Deforestation & supply chain risks
The strong demand for mass timber projects is accompanied by growing concerns over deforestation, land conversion, and other potentially negative impacts to our forests. To determine the net environmental impact and benefits, the entire wood product lifecycle must be measurable and clearly understood. Supply chain transparency is essential to validate and ensure timber and lumber products are originating from sustainably-sourced and responsibly-managed working forests. As wood is consumed throughout the value chain, product inputs as well as any wood waste (destined for landfills) must be accounted for to better verify carbon footprint and GhG emissions. Opaque and highly fragmented supply chains, antiquated data collection & record keeping systems, and other legacy approaches, however, make it difficult to accurately measure, quantify, and validate end-to-end activities throughout wood product lifecycle and value chains.

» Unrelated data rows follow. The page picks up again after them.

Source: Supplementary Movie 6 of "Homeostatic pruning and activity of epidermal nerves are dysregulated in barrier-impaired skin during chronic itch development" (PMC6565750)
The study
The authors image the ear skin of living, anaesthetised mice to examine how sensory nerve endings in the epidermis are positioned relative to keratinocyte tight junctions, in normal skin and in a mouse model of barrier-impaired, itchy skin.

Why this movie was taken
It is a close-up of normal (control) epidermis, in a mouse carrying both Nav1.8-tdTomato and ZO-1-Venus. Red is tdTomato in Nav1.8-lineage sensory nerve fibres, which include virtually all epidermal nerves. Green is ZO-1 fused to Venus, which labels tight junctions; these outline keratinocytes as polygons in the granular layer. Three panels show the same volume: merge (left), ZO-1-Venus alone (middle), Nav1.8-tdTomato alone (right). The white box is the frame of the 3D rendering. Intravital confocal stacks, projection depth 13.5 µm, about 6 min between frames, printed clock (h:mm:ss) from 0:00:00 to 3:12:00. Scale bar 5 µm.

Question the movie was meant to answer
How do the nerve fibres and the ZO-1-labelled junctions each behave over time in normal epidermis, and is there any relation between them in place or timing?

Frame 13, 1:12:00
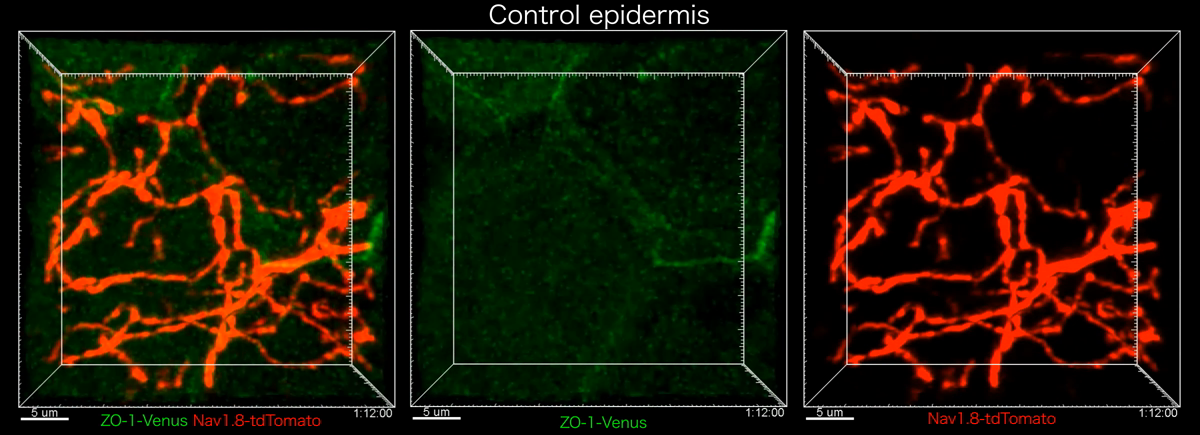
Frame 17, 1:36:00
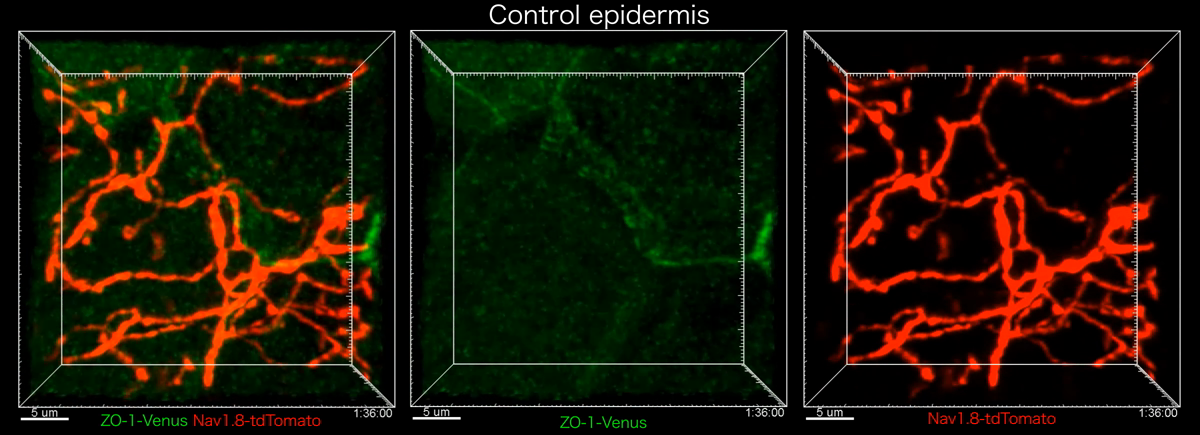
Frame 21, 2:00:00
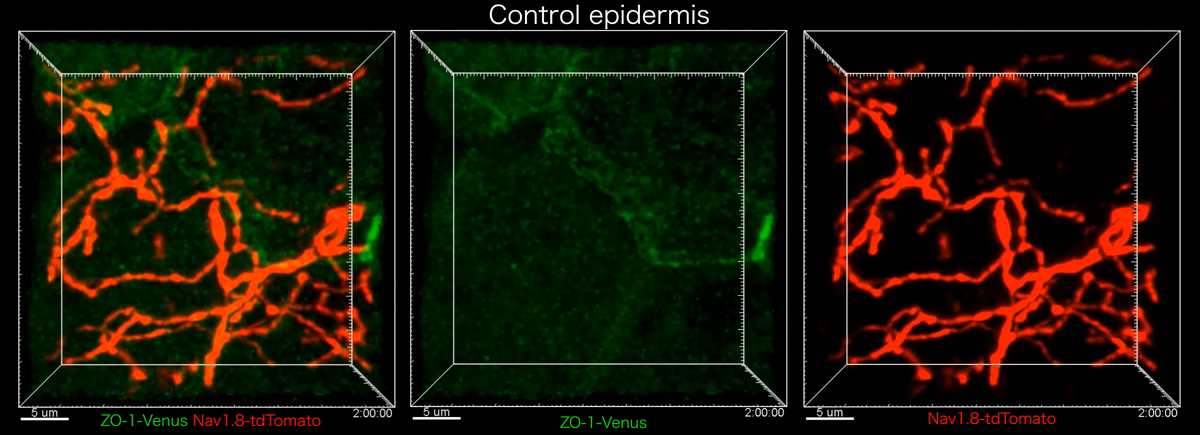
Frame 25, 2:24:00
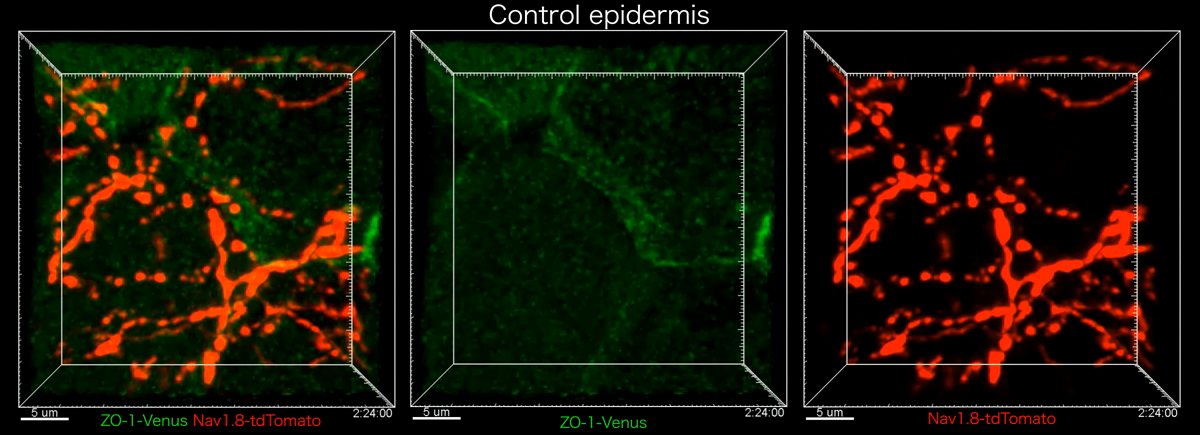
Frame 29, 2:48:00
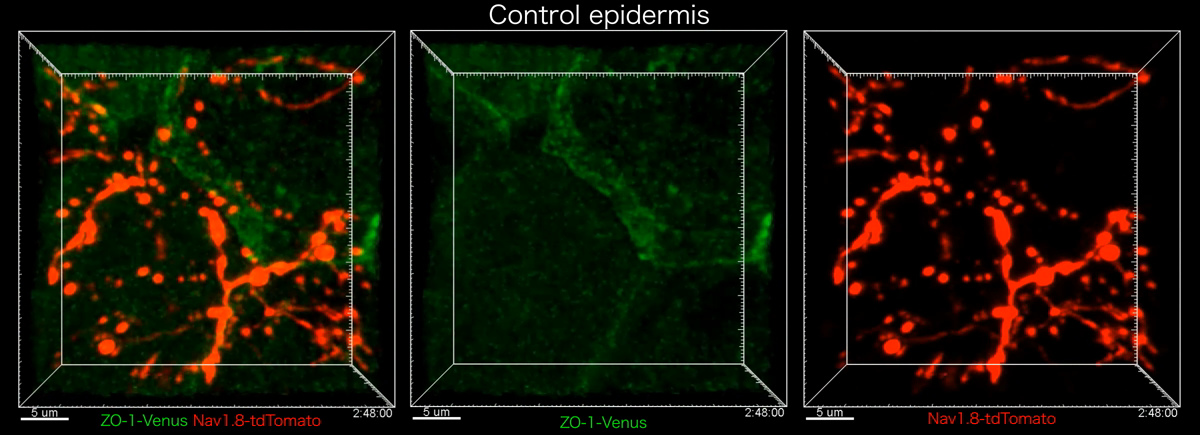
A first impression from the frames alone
Two nerve connections fail about 2 µm apart, where fibres cross the newly forming junction, before the arbor fragments. Frames: the link from the upper loop is interrupted by 1:36, as the second ZO-1 line reaches the three-cell corner. The thick trunk becomes thin near its top from about 1:12 to 1:30, becomes a spindle with a narrow neck, and is separate from the arch by 2:12. Beading is clear only at 2:18 to 2:24. Both breaks lie at one projected crossing of nerve and doubled border. Inference: a forming junction, or the keratinocyte membranes being sealed there, may pinch or prune axons that would otherwise end up above the new seal. The slow necking suggests gradual constriction more than a sudden cut. One field, relative depth unknown.

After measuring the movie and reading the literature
Skin nerves snap where a new seal forms
In one patch of normal mouse ear skin, two nerve connections broke one after the other beside a newly forming seal between skin cells before the cut-off branches fell to pieces, an event the source paper already reports and illustrates.

Three limits come first. This is one field. Depth cannot be measured in the projection. And when I asked whether nerve segments lost before 2:06 lie near the junction lines more than chance, only 1 of 28 did, with about 2.5 expected. That search caught the later fragmentation but missed the trunk gap, so it does not settle the question. The case for the junction therefore rests on the paper's side view and counts.

The event itself is real: 2 of 2 named connections fail before the arbor breaks up. A weak link from the upper loop loses continuity at 1:36 (bottleneck 63 to 15) and never returns. The thick trunk stays joined to the arch until 2:06, apart from a one-frame dip at 1:30, and separates at 2:12 to 2:18 (81, then 30). The largest connected piece of nerve then falls from 0.78 of the red signal at 2:12 to 0.33 at 2:24. Neighbouring fibres were continuous at 2:12, so fading or stage movement does not explain the gaps.

Two details need correcting. The gaps are about 2.7 µm apart. In projection the trunk gap is about 1.4 µm from the new ZO-1 line, while the link gap sits on the old line and 1.3 µm from the new one. The neck drops abruptly at 1:30, partly recovers, holds for about 40 minutes and fails. Slow constriction is neither shown nor excluded.

Junction replacement is known from this reporter mouse. Here the new line becomes distinct at 1:36 to 1:42, about half an hour before the trunk parts. The trunk below survives and the arch beyond dies. That the junction causes the cut is inference.

All of this is the source paper's main result for this movie. The legend names it; the text says fibres are severed at new junctions typically within an hour and offcuts fragment at once. Figure 4a marks the trunk top. Figure 4c shows the new junction lower than the old, with the nerve between them fading by 90 minutes and gone by 144. Figure 4g,h compare control with Spade skin, and Movie 8 agrees in one fibre. The Discussion proposes constriction.

What may remain is timing. Losing the link did not start fragmentation for over 40 minutes; then 3 of 3 prunings drawn by the paper broke up within about 12 minutes. Complete disconnection is one reading, but the left hub was still bridged at 2:18. I score it low.

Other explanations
1. Pruning driven by the nerve, with the junction only marking the place (0.35 as mechanism). For: 3 of 3 prunings drawn by the paper, with different cut sites, are in pieces by about 2:24-2:30. Against: the link fails over 40 min before the rest, at the border. The left-hub notch at frame 23 is not a full break: its bottleneck is still 192, and 162 at frame 24.
2. Chance crossing of a dense arbor with a border (0.15). For: 1 of 28 automatically lost segments is near the lines, no more than chance. Against: that search misses the trunk gap; only 4.4% of skeleton lies as close to the new line as the trunk gap; the paper's control/Spade counts.
3. Focus loss or bleaching (0.05). For: red halves and the link was always faint. Against: neighbours stay connected to 2:12 and true fragmentation follows.
4. Phototoxic or global injury (0.1). For: synchrony. Against: many fibres elsewhere in the wide field stay continuous; tile values are noisy.

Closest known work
PMC6565750 (opened; the source): same event, place, interpretation and suggested constriction. Left over: only the frame-by-frame order and the stepwise neck.
PMC5127639 (passages opened): double-edged ZO-1 polygons and edge-by-edge junction replacement in ZO-1-Venus mouse ear; same junction behaviour, no nerve passage returned.
PMC13555158 (passages opened): nerve endings higher in human sensitive skin, claudin-3 deficiency; cites the source for pruning; biopsies, not live imaging.
PMC7476672 (listing only, not opened): diurnal growth and shedding of corneal sensory axons.

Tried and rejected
- Stage drift or a jump as cause of the gaps: rejected.
- Smooth gradual necking: not supported.
- Both breaks at one crossing of the new line: not so in projection.
- Enrichment of lost segments near the junction: none found (1 of 28), test insensitive to the trunk gap.
- Left hub cut at the same frame as the trunk: not supported by its bottleneck.
- Tile-wise timing in Movie 5: noisy, supporting only.

Technology and data-driven solutions are key
Determining the net environmental benefits of mass timber projects will ultimately require the collection of high integrity data to prove product origination, measure lifecycle events, and validate product and project claims. The use of latest technologies, i.e. mobile devices, drones, satellite, and connected sensors, should be utilized to accurately and timely record key data events and activities throughout wood product value chains and to measure environmental impact from harvest to final point of delivery.
Digitizing supply chains is an important first step but data is corruptible, perishable, and subject to alteration. Blockchain technology ensures the integrity of the collected data, which is secured, time-stamped, irreversibly recorded, and 24/7 auditable. Blockchain can be used to record among other things key data like latitude and longitude coordinates of harvest sites, unique IDs, and GPS events related to the granular tracking and tracing of wood products and components. Blockchain-based approaches will also help to streamline the sharing and reporting of data.
Leading organizations and early adopters are already starting to utilize blockchain technology in forestry supply chains. For example, The U.S. Endowment for Forestry & Communities and its ForesTrust Network, a growing consortium of enterprises and organizations, are using blockchain technology in forestry supply chains to validate product claims, optimize supply chains and digitally streamline workflows, comply with global regulations, and to advance sustainability and climate-smart goals.
Mass timber projects, as part of a broader portfolio of net zero and GhG reduction initiatives, can help us achieve our climate and sustainability goals. However, the use of cutting-edge technologies like blockchain throughout forestry value chains are essential to better measure, monitor, report, validate, and ensure the mass timber developments and other sustainability initiatives are achieving the intended environmental, conservation, and carbon reduction outcomes for which we aspire.